• _Assigned task_:
Select from the records below every line that has the word "Source" in it.

(Available records)

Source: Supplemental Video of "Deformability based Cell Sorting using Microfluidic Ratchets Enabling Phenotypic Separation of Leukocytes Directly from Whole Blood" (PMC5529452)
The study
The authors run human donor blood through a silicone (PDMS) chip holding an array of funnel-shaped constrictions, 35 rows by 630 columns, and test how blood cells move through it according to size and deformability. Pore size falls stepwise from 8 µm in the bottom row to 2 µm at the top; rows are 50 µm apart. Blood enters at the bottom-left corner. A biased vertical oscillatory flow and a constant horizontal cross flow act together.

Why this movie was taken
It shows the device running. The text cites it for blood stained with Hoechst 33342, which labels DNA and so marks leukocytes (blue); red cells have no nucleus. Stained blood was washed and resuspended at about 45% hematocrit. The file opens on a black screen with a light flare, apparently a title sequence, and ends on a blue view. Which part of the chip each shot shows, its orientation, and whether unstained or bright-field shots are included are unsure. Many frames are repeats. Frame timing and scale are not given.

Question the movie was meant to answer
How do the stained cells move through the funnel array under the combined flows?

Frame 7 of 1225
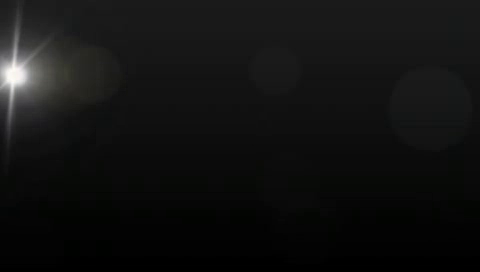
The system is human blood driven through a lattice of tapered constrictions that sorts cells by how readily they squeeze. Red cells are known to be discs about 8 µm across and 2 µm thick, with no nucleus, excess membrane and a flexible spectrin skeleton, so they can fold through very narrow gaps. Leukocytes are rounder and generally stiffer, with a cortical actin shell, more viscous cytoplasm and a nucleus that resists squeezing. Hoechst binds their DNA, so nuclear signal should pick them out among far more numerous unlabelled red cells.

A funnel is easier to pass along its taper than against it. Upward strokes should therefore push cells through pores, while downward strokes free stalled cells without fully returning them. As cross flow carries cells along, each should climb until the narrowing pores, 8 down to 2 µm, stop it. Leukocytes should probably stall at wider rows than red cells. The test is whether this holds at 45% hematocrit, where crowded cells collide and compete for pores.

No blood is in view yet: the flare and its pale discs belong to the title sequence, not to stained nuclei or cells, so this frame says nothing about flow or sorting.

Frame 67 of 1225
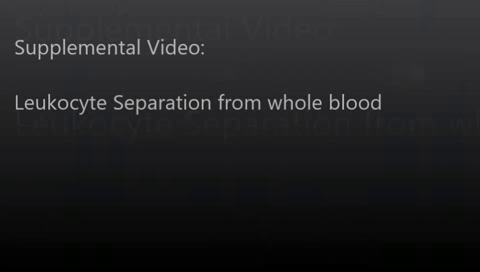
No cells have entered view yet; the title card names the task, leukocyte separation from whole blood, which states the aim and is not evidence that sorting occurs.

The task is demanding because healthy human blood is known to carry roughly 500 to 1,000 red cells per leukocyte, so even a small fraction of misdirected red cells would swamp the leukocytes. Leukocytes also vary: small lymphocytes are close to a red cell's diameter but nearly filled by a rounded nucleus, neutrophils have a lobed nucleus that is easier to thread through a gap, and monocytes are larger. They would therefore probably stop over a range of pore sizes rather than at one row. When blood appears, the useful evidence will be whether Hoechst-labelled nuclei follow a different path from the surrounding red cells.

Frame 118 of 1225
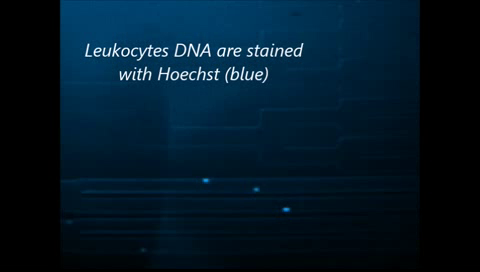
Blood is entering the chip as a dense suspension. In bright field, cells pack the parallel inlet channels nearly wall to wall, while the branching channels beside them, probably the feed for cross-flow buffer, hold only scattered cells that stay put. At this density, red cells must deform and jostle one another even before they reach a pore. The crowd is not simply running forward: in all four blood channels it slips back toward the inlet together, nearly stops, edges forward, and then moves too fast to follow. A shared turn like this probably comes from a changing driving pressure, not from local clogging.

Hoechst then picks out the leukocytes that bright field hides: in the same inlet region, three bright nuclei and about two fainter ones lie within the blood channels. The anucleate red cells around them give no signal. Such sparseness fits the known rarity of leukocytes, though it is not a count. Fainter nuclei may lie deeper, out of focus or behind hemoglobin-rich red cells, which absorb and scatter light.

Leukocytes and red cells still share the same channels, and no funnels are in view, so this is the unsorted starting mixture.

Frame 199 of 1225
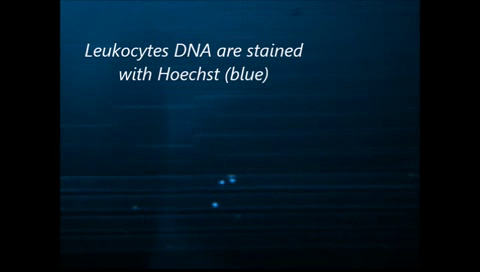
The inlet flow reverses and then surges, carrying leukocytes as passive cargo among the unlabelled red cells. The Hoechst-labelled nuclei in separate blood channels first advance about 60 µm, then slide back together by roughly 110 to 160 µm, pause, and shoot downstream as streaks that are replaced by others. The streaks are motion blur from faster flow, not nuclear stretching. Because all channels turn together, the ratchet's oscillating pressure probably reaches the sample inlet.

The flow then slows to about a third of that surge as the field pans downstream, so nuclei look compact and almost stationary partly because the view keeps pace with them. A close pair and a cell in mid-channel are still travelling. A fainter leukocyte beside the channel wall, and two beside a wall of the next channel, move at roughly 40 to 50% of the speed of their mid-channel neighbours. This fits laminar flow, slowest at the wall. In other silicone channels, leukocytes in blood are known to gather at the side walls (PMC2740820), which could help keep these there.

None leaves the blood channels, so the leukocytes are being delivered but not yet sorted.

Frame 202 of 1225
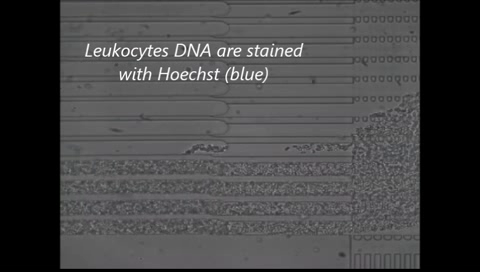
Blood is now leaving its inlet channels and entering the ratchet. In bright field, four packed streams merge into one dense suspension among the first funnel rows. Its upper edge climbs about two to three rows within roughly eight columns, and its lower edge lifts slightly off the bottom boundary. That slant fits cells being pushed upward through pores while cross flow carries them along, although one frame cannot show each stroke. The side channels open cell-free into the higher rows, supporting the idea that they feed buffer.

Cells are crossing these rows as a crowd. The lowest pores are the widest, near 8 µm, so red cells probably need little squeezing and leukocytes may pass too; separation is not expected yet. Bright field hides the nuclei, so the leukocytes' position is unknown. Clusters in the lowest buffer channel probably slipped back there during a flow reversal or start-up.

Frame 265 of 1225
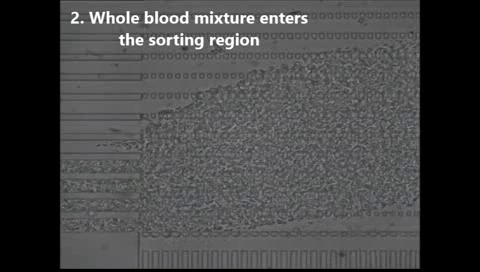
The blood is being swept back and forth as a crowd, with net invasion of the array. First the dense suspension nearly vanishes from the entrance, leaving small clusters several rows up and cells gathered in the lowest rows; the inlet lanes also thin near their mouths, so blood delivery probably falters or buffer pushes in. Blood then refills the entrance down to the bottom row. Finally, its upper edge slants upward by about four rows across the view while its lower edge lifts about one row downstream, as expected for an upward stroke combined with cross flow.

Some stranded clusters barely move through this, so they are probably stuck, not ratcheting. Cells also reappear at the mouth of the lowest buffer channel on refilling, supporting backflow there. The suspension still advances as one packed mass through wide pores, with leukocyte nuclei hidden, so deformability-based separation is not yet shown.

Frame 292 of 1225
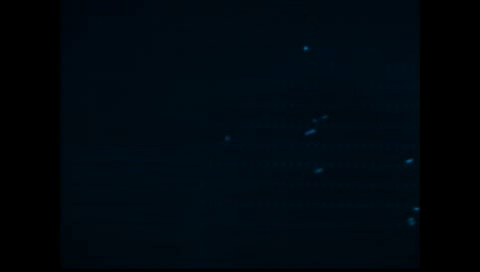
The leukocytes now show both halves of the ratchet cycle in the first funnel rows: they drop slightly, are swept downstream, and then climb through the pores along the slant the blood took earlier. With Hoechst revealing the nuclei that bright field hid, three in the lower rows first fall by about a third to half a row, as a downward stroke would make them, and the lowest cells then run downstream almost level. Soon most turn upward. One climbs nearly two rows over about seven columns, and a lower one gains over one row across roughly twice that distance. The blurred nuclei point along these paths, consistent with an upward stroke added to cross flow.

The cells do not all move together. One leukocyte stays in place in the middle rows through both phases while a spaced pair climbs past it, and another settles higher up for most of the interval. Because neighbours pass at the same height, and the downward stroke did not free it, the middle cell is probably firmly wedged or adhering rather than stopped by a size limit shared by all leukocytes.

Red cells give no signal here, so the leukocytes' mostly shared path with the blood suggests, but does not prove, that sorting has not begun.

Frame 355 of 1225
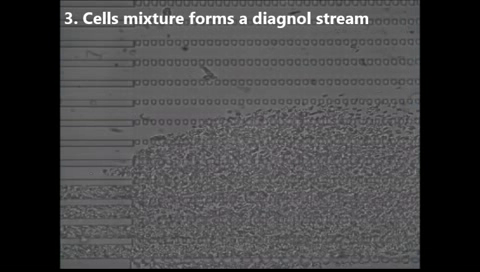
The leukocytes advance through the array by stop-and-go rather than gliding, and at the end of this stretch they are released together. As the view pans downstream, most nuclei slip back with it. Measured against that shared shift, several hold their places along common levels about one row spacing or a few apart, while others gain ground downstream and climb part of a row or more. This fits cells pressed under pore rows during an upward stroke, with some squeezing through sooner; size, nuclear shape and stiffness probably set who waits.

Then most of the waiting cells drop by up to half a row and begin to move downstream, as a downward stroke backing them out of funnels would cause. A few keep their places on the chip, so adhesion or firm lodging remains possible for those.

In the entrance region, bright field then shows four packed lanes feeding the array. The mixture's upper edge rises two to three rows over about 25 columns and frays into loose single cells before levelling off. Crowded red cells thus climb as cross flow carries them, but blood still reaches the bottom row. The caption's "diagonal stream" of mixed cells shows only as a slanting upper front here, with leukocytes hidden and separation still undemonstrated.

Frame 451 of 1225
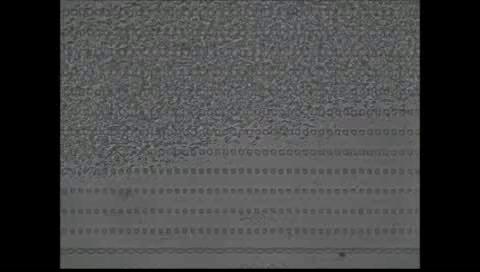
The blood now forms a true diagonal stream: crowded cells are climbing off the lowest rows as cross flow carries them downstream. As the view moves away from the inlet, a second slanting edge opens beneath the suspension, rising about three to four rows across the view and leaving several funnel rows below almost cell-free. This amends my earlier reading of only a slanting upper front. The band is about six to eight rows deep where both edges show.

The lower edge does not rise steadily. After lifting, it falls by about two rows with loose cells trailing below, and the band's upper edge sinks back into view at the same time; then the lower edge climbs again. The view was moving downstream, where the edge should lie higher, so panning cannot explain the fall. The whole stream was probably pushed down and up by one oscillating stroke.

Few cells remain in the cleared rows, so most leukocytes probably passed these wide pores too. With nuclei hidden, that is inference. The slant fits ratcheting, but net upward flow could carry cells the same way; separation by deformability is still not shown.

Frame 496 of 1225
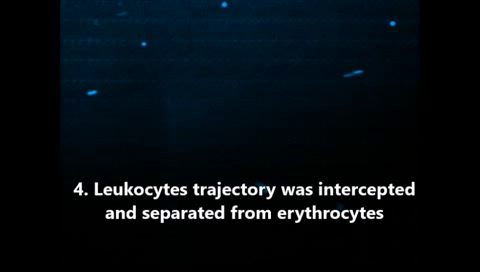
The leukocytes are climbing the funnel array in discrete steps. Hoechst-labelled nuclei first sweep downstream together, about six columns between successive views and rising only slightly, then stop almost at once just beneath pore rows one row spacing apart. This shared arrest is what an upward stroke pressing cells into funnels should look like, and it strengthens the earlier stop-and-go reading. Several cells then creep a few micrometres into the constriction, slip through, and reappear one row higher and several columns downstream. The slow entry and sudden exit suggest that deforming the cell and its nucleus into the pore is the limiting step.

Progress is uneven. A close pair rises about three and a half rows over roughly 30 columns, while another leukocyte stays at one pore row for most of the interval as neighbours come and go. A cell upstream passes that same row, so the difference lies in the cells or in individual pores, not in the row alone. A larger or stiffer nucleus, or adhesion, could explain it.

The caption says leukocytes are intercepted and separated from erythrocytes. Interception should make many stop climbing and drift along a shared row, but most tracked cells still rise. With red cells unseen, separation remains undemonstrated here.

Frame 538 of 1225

(End Available records)
(Available records)

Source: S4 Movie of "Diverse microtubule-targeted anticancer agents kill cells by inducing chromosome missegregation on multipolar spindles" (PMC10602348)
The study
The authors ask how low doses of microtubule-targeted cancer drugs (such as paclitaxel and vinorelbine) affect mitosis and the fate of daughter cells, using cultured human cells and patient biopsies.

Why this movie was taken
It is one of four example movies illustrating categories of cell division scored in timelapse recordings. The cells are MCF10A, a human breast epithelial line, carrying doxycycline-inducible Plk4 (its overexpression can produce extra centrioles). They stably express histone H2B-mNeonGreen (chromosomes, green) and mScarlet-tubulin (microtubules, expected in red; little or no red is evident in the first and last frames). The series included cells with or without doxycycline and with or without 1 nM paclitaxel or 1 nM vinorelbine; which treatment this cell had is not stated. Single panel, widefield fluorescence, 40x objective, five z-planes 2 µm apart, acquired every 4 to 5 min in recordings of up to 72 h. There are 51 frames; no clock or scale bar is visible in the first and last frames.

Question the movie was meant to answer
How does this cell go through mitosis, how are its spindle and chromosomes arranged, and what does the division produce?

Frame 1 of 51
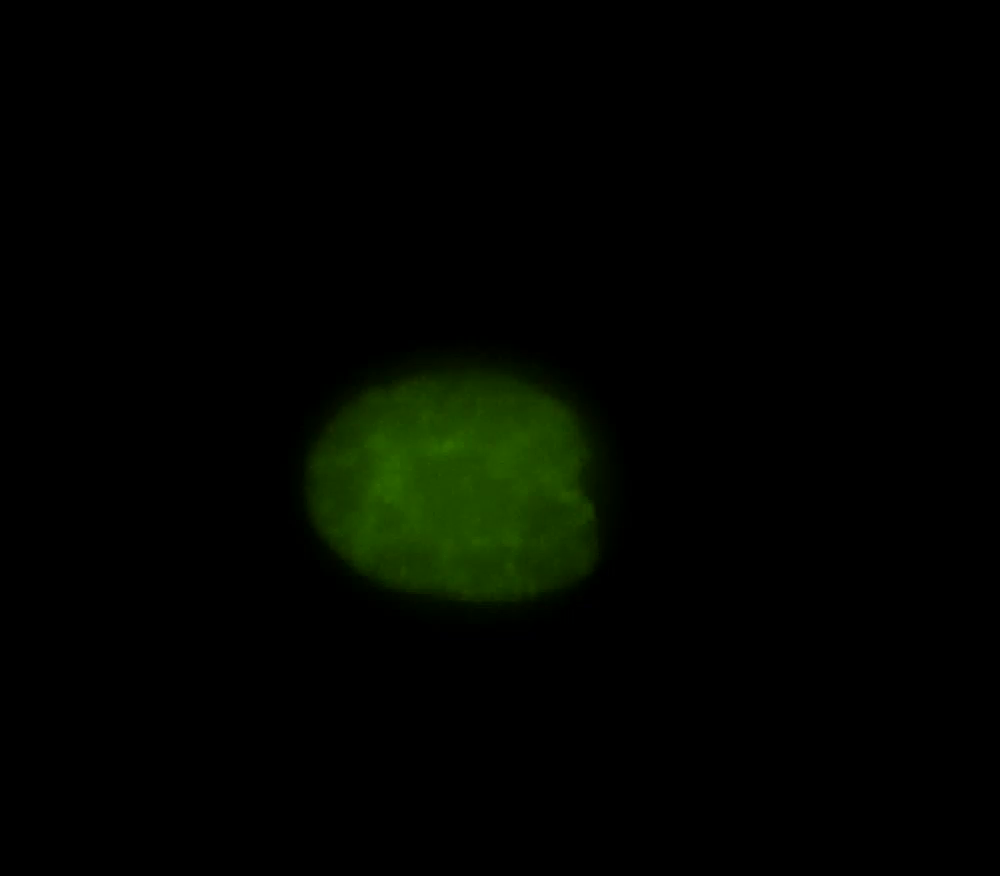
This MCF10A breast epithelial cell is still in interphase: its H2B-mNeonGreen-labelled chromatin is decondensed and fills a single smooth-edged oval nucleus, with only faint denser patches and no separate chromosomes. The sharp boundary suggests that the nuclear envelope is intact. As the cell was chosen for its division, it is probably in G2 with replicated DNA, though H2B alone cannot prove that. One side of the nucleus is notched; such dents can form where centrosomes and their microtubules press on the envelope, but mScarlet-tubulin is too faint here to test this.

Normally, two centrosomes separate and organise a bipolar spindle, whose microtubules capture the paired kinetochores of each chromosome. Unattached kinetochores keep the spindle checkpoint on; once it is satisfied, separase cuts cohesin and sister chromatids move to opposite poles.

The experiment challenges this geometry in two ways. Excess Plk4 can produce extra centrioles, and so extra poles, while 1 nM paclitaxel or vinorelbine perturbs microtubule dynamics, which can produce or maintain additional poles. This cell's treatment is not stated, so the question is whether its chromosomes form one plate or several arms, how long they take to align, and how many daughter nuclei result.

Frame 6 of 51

(End Available records)

• _Output below_:
Source: Supplemental Video of "Deformability based Cell Sorting using Microfluidic Ratchets Enabling Phenotypic Separation of Leukocytes Directly from Whole Blood" (PMC5529452)
Source: S4 Movie of "Diverse microtubule-targeted anticancer agents kill cells by inducing chromosome missegregation on multipolar spindles" (PMC10602348)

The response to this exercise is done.